### Your goal:
Determine how many of the lines below hold the word "heart". Give the number and nothing else.

### Exercise input:
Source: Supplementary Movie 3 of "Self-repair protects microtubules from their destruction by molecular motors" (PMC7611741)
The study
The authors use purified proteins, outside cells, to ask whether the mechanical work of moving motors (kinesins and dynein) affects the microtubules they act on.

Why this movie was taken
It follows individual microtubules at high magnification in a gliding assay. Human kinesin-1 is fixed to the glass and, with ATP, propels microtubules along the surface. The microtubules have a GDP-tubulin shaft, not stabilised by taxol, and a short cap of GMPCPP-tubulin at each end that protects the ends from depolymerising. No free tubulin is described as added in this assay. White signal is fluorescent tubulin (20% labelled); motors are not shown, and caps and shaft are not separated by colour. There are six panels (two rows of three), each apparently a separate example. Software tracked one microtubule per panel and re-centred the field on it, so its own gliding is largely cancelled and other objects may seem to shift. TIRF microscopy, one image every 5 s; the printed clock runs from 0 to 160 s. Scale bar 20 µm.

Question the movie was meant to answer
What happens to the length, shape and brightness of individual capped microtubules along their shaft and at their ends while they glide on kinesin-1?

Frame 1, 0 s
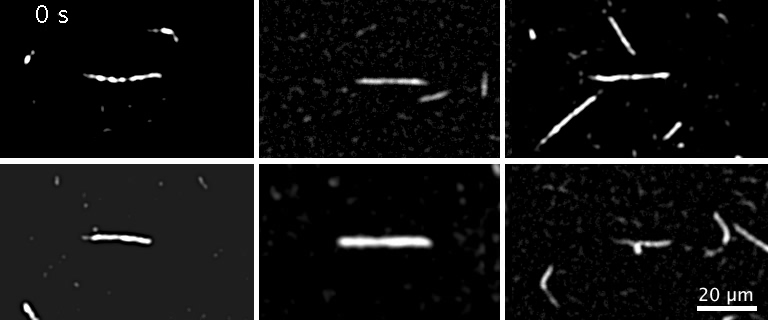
Each filament is a microtubule: αβ-tubulin dimers joined head to tail into protofilaments, which close side by side into a tube. Kinesin-1 normally uses ATP hydrolysis to step toward the plus end. Because these motors are fixed to the glass, their steps should instead drive the microtubule along with its minus end leading. The GDP-tubulin shaft is metastable. Its dimers favour a curved shape but are held straight by their neighbours, and without taxol or added free tubulin it survives mainly because the GMPCPP caps protect its ends. The experiment asks whether motor forces, which load the lattice at many points, can loosen or remove dimers and so damage the shaft away from its protected ends.

At 0 s all six tracked microtubules still have long shafts, roughly 20–30 µm if the scale bar applies throughout, with no established break. Most are nearly straight, so they are not visibly buckling. Tubulin signal is uneven along some shafts, notably the beaded upper-left one, where it falls to about a fifth of the typical shaft level near the middle, about 14 µm from the left end. Sparse 20% labelling and image processing could cause this, so it is not yet evidence of lattice loss. A short side projection on the lower-right microtubule may be a small fragment touching or crossing it. A single frame cannot show gliding; these lengths and intensities are the baseline.

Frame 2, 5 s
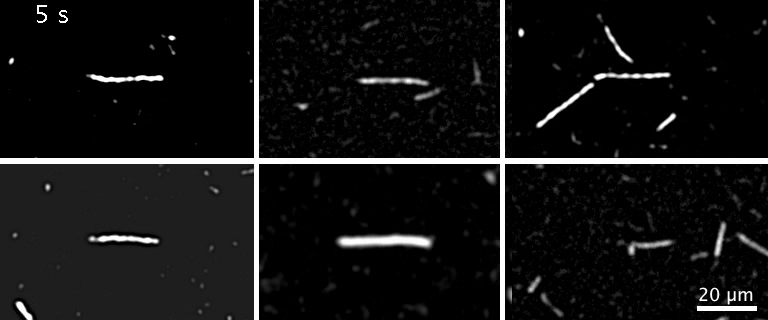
The microtubules are probably being carried along by kinesin-1 while their shafts stay continuous. Neighbouring microtubules and fragments change position relative to the tracked ones, as expected for gliding, though the re-centring prevents a direct speed reading. Five tracked microtubules keep nearly their starting length and remain almost straight, so the motors have not visibly broken or buckled them.

Most of the upper-row beading rearranges within 5 s. Labelled dimers fixed in a lattice cannot shuffle like that, so most of this unevenness reflects focus, noise or processing, not dimer loss. The dim stretch near the middle of the upper-left shaft is much shallower but still detectable, so sparse labelling or a small defect remains possible there.

The lower-right microtubule differs: its dim left stretch is almost lost from view, and its side projection now lies at that end, leaving about 15 µm. Tubulin may have been lost there, or that stretch may have lifted out of the TIRF field. An untracked bent neighbour in the same panel now appears as two short pieces. Together they measure about 15 µm, close to the bent filament's 16 µm, so it may have broken at the bend with little loss, or two abutting microtubules may be separating.

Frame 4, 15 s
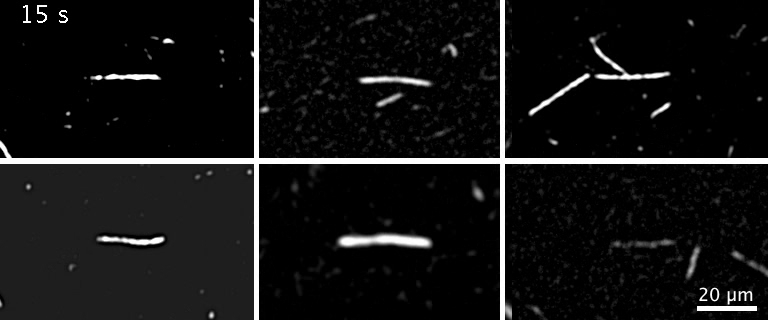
The microtubules are still gliding with their shafts largely intact, so about 15 s of kinesin-1 work has not visibly cut or clearly shortened the tracked ones. In the upper-middle panel, a short fragment passes the tracked microtubule at roughly 1 µm/s relative speed (if the scale bar applies there), plausible for kinesin-1-driven gliding.

The lower-right microtubule is about 21 µm long again. Without free tubulin it should not regrow, so its shortening at 5 s was not true loss; that stretch had probably left the TIRF field or fallen below detection. Its present dimness is shared by its neighbours, which argues against selective loss of dimers. By 10 s the two pieces of its bent neighbour had moved farther apart, each along its own axis. That fits either a break at the bend or two microtubules parting, but neither piece collapsed within 5 s.

In the upper-right panel, one neighbour separates after apparent contact and another now meets the shaft, which shows no break there.

The upper-left microtubule is the one to watch: a gap now interrupts its signal near the left end, with dim tubulin beyond. This could be early lattice loss just inside the cap, but one frame cannot exclude flicker.

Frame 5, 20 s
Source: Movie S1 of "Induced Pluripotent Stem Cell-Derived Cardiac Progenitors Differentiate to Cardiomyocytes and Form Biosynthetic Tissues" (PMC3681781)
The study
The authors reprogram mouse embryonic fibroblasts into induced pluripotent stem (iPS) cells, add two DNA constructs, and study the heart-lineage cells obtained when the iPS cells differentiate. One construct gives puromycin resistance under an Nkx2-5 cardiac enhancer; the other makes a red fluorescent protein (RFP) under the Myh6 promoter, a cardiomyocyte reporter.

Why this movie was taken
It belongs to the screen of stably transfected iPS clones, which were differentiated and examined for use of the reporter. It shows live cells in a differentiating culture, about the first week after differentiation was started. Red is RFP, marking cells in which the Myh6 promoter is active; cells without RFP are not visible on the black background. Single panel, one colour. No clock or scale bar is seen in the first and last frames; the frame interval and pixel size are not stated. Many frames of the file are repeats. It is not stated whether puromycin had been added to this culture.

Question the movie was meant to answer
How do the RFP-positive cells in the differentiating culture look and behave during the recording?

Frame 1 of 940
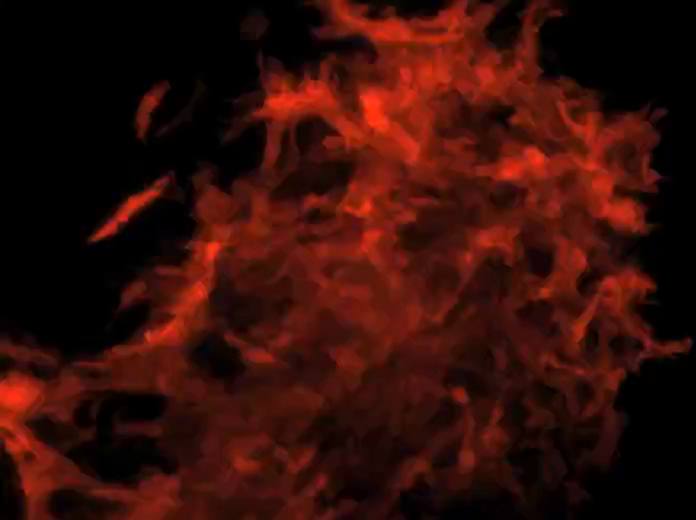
Pluripotent stem cells in this culture are being driven toward heart muscle, and many have already reached the stage at which cardiac transcription factors switch on Myh6, the gene for alpha-myosin heavy chain, a motor of the sarcomere. Its promoter here drives RFP, so the signal reports cardiomyocyte identity, not contraction itself. In mouse stem-cell cultures, cardiomyocytes often begin beating at about the end of the first week: spontaneous depolarisation brings in calcium, calcium releases more from internal stores, and sarcomeres shorten. Gap junctions let neighbours fire together. The movie can test whether these reporter-positive cells do this, singly or as a unit.

At this moment the RFP-positive cells form a broad, apparently multilayered mesh of elongated and branched cells, with strands running out from its edges. A few spindle-shaped cells lie apart from it, a useful comparison: a shift toward the mesh could be a pull passed on by unlabelled cells or matrix, whereas both ends drawing together would point to shortening of their own. RFP varies between cells, probably from differences in promoter activity, transgene expression and tissue thickness. The dark gaps may hold RFP-negative cells or nothing. The dense contacts would suit electrical and mechanical coupling, but a single frame cannot show whether anything is contracting.

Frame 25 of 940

### Output for this exercise:
2